**PROBLEM TO SOLVE:** Check the entries below for lines with "reflect"; report only how many there are.

**DATASET RECORDS:**
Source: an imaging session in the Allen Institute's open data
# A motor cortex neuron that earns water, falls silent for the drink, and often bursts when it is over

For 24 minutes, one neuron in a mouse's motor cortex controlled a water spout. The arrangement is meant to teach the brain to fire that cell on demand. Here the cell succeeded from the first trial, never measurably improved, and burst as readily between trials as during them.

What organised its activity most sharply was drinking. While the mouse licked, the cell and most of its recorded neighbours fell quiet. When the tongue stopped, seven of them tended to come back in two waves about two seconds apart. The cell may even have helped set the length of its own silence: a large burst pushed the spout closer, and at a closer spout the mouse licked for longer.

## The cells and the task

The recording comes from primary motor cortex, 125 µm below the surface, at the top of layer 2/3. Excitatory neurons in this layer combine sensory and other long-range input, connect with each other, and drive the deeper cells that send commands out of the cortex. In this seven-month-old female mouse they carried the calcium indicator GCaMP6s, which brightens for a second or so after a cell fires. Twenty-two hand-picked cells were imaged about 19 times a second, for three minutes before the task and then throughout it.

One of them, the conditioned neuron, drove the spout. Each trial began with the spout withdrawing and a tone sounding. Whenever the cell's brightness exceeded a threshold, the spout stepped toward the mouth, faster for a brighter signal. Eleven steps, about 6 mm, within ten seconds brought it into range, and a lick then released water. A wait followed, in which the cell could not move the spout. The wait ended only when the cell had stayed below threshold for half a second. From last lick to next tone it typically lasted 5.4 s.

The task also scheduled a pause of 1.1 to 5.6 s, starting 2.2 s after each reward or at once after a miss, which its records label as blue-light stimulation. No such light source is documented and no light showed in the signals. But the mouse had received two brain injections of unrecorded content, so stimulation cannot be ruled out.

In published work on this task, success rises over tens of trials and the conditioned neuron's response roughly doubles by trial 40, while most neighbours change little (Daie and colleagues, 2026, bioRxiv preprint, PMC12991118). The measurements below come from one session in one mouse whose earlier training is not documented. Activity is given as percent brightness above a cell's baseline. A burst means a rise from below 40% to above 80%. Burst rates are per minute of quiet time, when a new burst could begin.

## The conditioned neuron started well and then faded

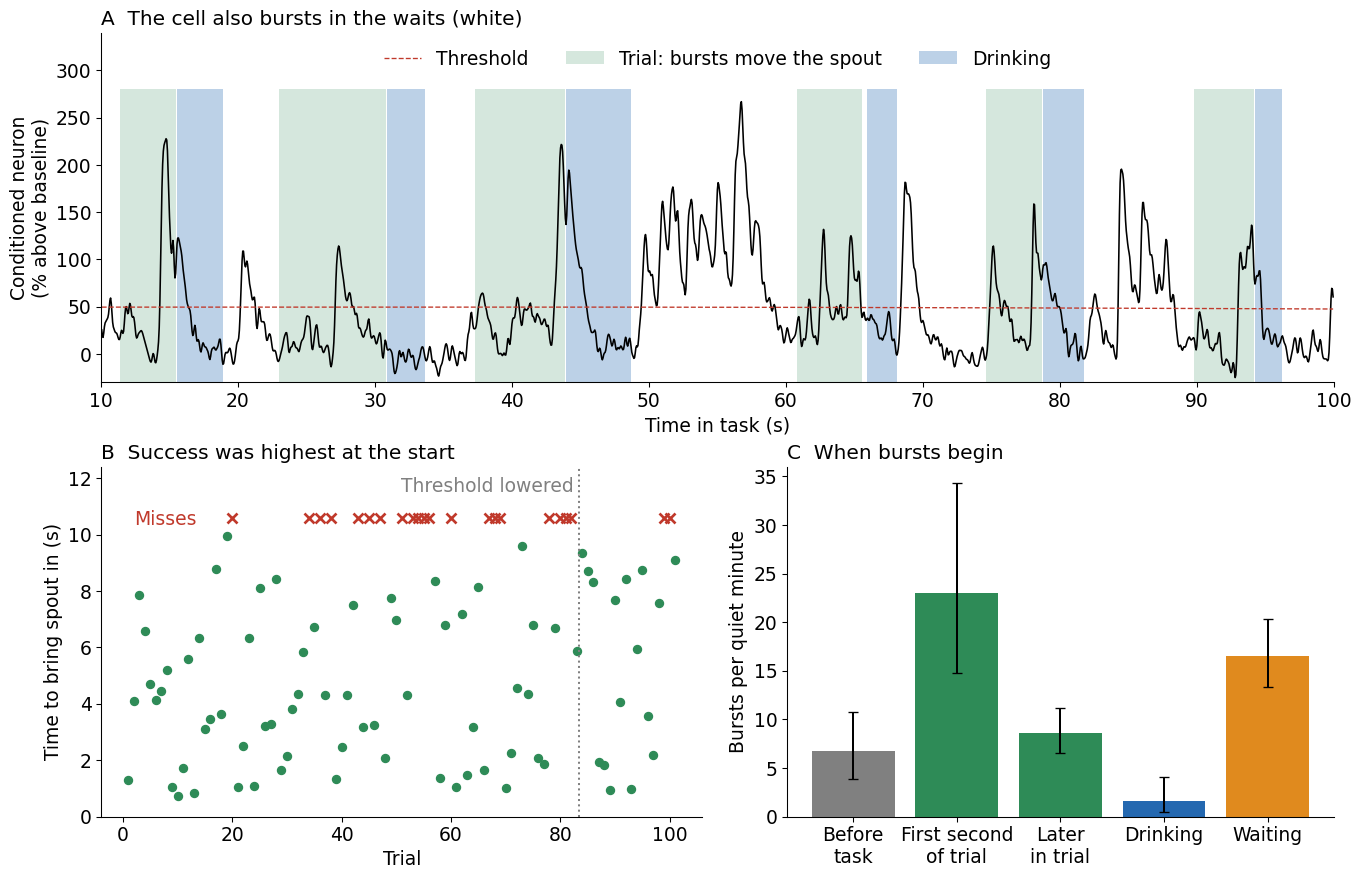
The cell earned water on 79 of 101 completed trials, taking a median of 4.3 s to bring the spout in. It won all of the first 19 and 36 of the first 40, but only 27 of the next 43 (panel B). Around trial 84 the threshold was lowered, and it won 16 of the last 18. Over the first 40 trials, neither its activity during trials nor the time to success showed a trend.

The cell was somewhat livelier once the task began. It burst 6.7 times per minute beforehand and 13.3 times per minute across the first ten trials, although its time above threshold rose only from 33% to 39%. The rate reached 17.9 in trials 21 to 30, a possible hint of reinforcement, but averaged only 9.3 in trials 41 to 83. At its lowest the cell produced no burst for about a minute, costing four trials in a row, while its neighbours as a group stayed near their usual level.

The cell also grew dimmer. Its baseline brightness fell by 7% between the early and middle trials, against less than 1% for the typical neighbour. A fixed threshold punishes a dimmer cell, and in a simulation of the spout, undoing the dimming recovered about half of the lost success. The cause could be optical, since the image drifted by about 2 µm in depth and 5 µm sideways. Yet the cell stayed dim when the focus came back near trial 70, and its baseline tended to sink when it fired less, so the dimming may itself partly reflect a loss of drive.

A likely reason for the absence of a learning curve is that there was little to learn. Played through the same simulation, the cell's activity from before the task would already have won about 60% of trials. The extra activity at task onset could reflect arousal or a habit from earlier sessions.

**EXERCISE RESULT:** 2